Mock Services

A mock service simulates a real backend service. It contains one or more reactions.

A service has a unique pair of HTTP and HTTPS ports for addressing it in client applications.

All services available within an environment are listed on the environment Services page.

Service Properties

Each service has a few configurable properties:

Name: a human-readable name
Description: an optional more lengthy explanation of the purpose of the mock
CORS: when set to Auto and there are CORS headers in the request, MockMotor generates the response CORS headers automatically.

Creating a New Mock Service

Creating a New Empty Mock Service

To create a new empty mock service, click on Add Service on the Services page:

Populate the service name and optionally description.

You don't have to fill in the port numbers. MockMotor selects the next available pair on saving.

Click Save.

MockMotor assigned a pair of ports to the new service and opened them.

The newly created empty service won’t have any reactions defined yet. You’ll have to add them manually.

Creating a New Mock Service from WSDL

You can create a new SOAP mock service in an environment by importing its WSDL.

Click on Import from WSDL on the Services page:

Select WSDL from the disk and click Import:

The current version of MockMotor doesn't support the loading of WSDL from the network. Please download WSDL to your local disk before importing it.

A new mock service is created, and its properties are pre-populated.

Update these properties if required and click Save:

MockMotor creates a single reaction for each operation from the provided WSDL. These reactions are configured to return a SOAP Fault. The generation of schema-valid responses is planned for future releases.
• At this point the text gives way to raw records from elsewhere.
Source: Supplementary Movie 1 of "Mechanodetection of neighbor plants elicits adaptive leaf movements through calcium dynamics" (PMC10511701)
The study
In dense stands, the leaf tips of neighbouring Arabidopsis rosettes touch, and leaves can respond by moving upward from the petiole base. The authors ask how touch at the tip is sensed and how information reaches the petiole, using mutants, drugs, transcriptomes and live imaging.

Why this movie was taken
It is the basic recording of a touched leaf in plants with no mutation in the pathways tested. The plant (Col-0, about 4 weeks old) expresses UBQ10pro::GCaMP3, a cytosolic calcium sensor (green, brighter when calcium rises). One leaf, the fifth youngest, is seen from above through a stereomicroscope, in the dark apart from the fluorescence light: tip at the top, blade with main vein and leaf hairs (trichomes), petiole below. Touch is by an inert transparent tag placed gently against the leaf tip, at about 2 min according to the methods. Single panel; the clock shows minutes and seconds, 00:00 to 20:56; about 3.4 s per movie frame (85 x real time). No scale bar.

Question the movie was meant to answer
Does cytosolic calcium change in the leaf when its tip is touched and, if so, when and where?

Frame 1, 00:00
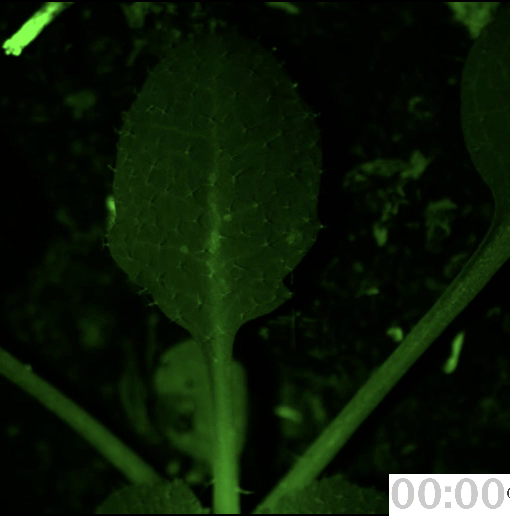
This Arabidopsis leaf has two parts with different jobs. The thin blade intercepts light and, at its tip, is the first part to meet a neighbour. The petiole raises or lowers the leaf, and in upward leaf movement cells on the lower side of its base elongate more than those on the upper side. The tip and the petiole base are centimetres apart, so a touch must be converted into a signal that travels, and the midrib vasculature is one possible route. Cytosolic calcium is a candidate for an early step. Pumps hold it near 100 nM, far below the levels in the wall and vacuole, so opening channels would raise it within seconds, and GCaMP3 would brighten.

The leaf is now at rest, before the tag is placed. GCaMP3 is uniformly dim across the blade, including the tip and most trichomes, so no calcium wave is under way. The lower midrib is brighter in an uneven streak, with a few small spots beside it, which could be local calcium activity or simply more sensor in those cells; whether they fluctuate will help decide. The petioles, including those of neighbouring leaves, are also brighter. Because GCaMP3 is a single-intensity sensor, tissue thickness and expression probably contribute, so changes over time in one place will be more informative than differences between tissues.

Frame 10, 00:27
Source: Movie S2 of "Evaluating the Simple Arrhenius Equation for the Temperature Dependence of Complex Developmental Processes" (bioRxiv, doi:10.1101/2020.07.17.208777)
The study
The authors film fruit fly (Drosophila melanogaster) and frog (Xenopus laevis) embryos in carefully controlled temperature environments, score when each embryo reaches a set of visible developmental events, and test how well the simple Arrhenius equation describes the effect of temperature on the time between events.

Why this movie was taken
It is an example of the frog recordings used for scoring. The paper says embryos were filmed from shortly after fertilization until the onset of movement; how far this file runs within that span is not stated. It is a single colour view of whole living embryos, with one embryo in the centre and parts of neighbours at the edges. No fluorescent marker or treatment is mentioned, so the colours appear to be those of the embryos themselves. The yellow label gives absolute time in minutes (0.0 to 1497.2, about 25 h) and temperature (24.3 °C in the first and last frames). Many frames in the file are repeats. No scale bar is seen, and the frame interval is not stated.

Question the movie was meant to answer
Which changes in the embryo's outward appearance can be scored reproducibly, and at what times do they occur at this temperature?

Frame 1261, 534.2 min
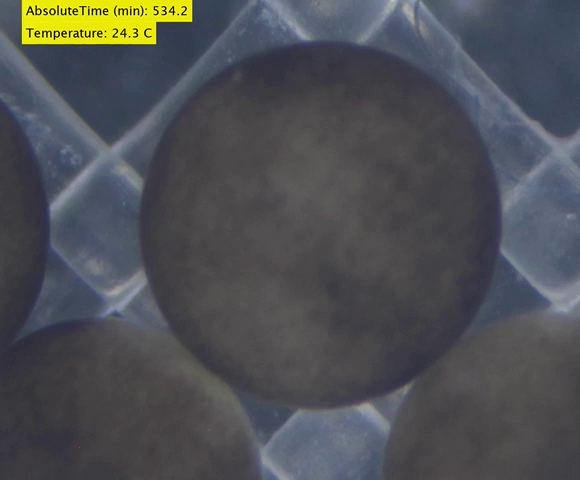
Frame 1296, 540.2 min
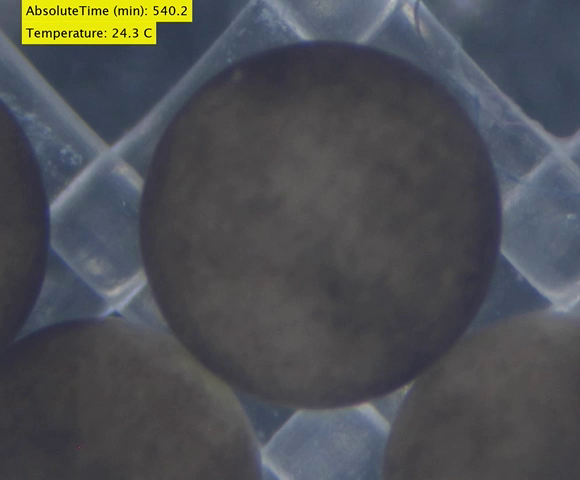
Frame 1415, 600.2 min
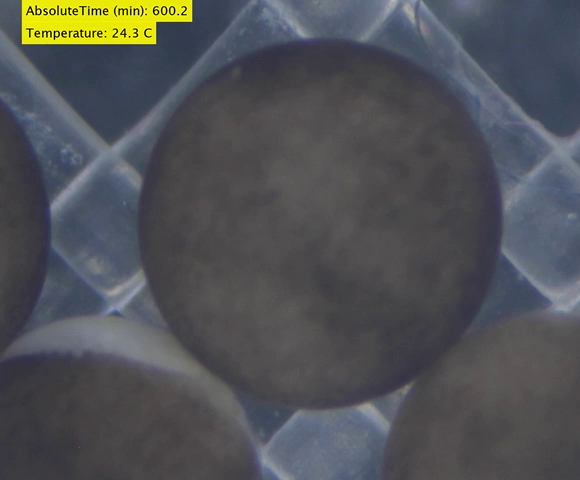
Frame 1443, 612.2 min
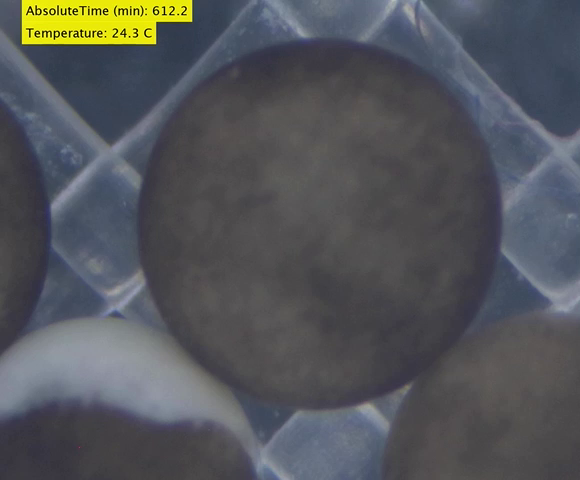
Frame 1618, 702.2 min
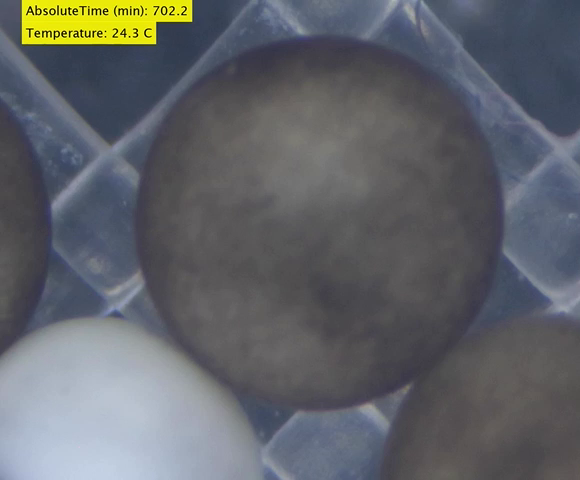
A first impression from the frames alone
One embryo abruptly loses its pigmented face to yolk soon after the scored start of gastrulation. Seen: the surface is almost fully pigmented at 552 min. A pale band appears by about 597-600 min, deepens greatly by 612 min, and most of the visible face is pale at 648 min. The outline stays round. The notes measured the border outrunning pigment marks ahead of it, with its speed falling after the first minutes, so a rigid roll is a poor explanation. Established: in Xenopus, damaged embryos can pass through cleavage and then die by a maternally programmed apoptosis near the onset of gastrulation. Inference: the central sibling's gastrulation was scored only about 60 min earlier, so this could be that checkpoint. A decelerating recoil of tense ectoderm, or exogastrulation, would also fit. The background mentions none of these.

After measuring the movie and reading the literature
One untreated frog embryo's dark skin suddenly withdraws
In one of the frog embryos filmed, about an hour after its neighbour was scored as starting gastrulation, the dark outer layer withdrew from the visible white surface within about an hour and the embryo showed no recovery, while the central and right-hand embryos developed normally; why is untested.

What caused this event cannot be tested in this movie: there is no marker of cell death, membranes or tension, and the side where it began was not filmed. What can be tested is what moved.

The lower-left embryo cleaves and becomes covered by pigmented cells like its neighbours. The central sibling is scored as beginning gastrulation at 537.2 min. At 594 min a pale sliver appears at the lower-left embryo's upper edge, and by 645-660 min nearly all its visible face is white. Siblings and mesh do not change with it, so lighting and splicing are not the reason. It happens in 1 of 3 embryos whose later fate can be judged; the central and right ones reach tailbud stages.

Healthy embryos turn inside their envelope, so turning was the ordinary rival. Between 594 and 615 min the border sweeps about 49 degrees, but the pigment pattern ahead turns only about 4; four of four artificial rotations were recovered. The match weakens in the last frames, and later ones cannot be tested.

The border slows. A decaying curve beat constant speed in 14 of 14 fits; a decaying curve plus a steady term was best in 10 and a simple decay in 4. I had first called it a steady front, and that was wrong. Slowing fits a damped recoil of a tense layer. Against whole-sheet recoil, pigment within about 25 pixels of the border moves with it while tissue 30 pixels or more ahead moves mostly 0-3 pixels per image (the nearest patches are edge-contaminated). The layer is therefore bunched, rolled or lost near its edge; which of these is not resolved. White texture behind it is nearly still at first but later also moves. Dark wisps remain and fade. Later the white face develops a cleft, bulges and becomes ragged, with no axis on the visible part.

Two families of cause remain. Mechanical release of the margin, including partial exogastrulation, fits the coherent slowing border; breaking that ring is known to prevent blastopore closure. Programmed cell death fits the stage: treated embryos can look normal until gastrulation and then lose attachment, and others dissociate from a local start and lyse in 0.1x medium, the strength used here.

The paper's Figures 1-4 and S1-S3 and its Methods do not show or mention it. About 9% of unirradiated embryos were abnormal in another study, so one failing embryo is ordinary. All that is left as new is a minute-scale record of one such failure, of low interest.

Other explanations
1) Rigid roll in the envelope: rejected for 594-615 min; later frames have too little pigment to test and the later motion of white texture would allow some turning then; about 5% for the whole event. 2) Damped recoil of tense ectoderm: NOT excluded. For: slowing in 14 of 14 fits, exponential alone best in 4 of 14, edge moves with border. Against: exponential plus steady term best in 10 of 14; strain confined near the border; recoil in published explants is within seconds. About 20%. 3) Exogastrulation: yolk exposed, later domes; hidden side unseen; about 20%. 4) Programmed cell death: stage fits; no marker; about 25%, part of the death share above. 5) Lighting, focus, splice or compression: siblings and mesh stable; under 1%. 6) Normal variation: not seen in the 2 comparable siblings, too few to give a rate.

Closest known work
All opened as passages, not in full. Nearest: PMC2176066: Wee1-overexpressing Xenopus look normal until about stage 10.5, then lose cell attachment, with caspase activity at stage 11. Same: stage and sudden failure after normal cleavage. Differs: injected, populations, no moving border in the passages. PMC2733083: excess-SAMDC embryos dissociate suddenly at the midblastula transition, starting locally, lysing in hypotonic 0.1x medium. Differs: injected, earlier, apoptosis shown. PMC12015645: X-rayed embryos show exogastrulation, non-gastrulation or death; on average 91% of unirradiated embryos were normal. Same: gastrula-stage failure; some untreated embryos fail. Differs: end-point counts. PMC5896886: breaking marginal-zone continuity causes failed involution and blastopore closure; elastic recoil in seconds. Differs: explants. PMC2683942: lost adhesion gives ectodermal lesions; injected. LEFT AS NEW: only the minute-scale record of the border in one untreated embryo.

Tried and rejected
Rejected: rigid rotation to 615 min, with synthetic controls; lighting and splice. WENT AGAINST MY EARLIER READING: I first called the border a fairly steady front; the fits show slowing in 14 of 14 and never favour constant speed, so recoil is kept as a live rival. Also against it: white texture 32-48 px behind the border moves 5-6 px per 3 min later on, so the exposed surface is not still. Discarded: tracks near the frame bottom saturated at y=461; small-window tracks lost marks or failed the backward check; a script that crashed. Not testable: the fly movie. Searches found no filmed match; they match titles and abstracts only.

You should update the payload, response status and the delay for the operations you need to mock.

Creating a New Mock Service from OpenAPI (aka Swagger)

You can create a new REST mock service by importing an OpenAPI file.

Click on “Import from OpenAPI” on the Services page:

Select an OpenAPI file from the disk and click Import:

MockMotor creates a new REST mock service:

Every operation in OpenAPI is recorded as a reaction, with a dummy response payload and HTTP status 500. The generation of JSON schema-valid responses is planned for future versions.

You have to provide the payload, HTTP status and the delay for responses you need to mock:

Cloning Mock Service to Another Environment

A service can be cloned to another environment.

Click on the Clone to Environment button on the Service page.

Select the target environment and click Clone:

The new cloned service gets the new set of ports:

MockMotor also tries to clone all the account properties that are used in the service reactions.

Transferring Mock Service to Another Instance

When you need to transfer a service that works well in on MockMotor instance to another (for example, SFT to PTE), you can export it as a ZIP file from one instance and then import it to another.

Exporting Mock Service to ZIP

To export a service, click the Export as ZIP button on the Service page.

Save the ZIP file from the download dialog.

Importing Mock Service from ZIP

The previously exported service can be imported into another MockMotor installation.

To import a service, go to the Service page and click Import from ZIP:

Select the previously exported file and click Import:

The service is imported, and you’ll be redirected to the new Service page where you can modify its properties.

Note that MockMotor assigns a new pair of port numbers to the service.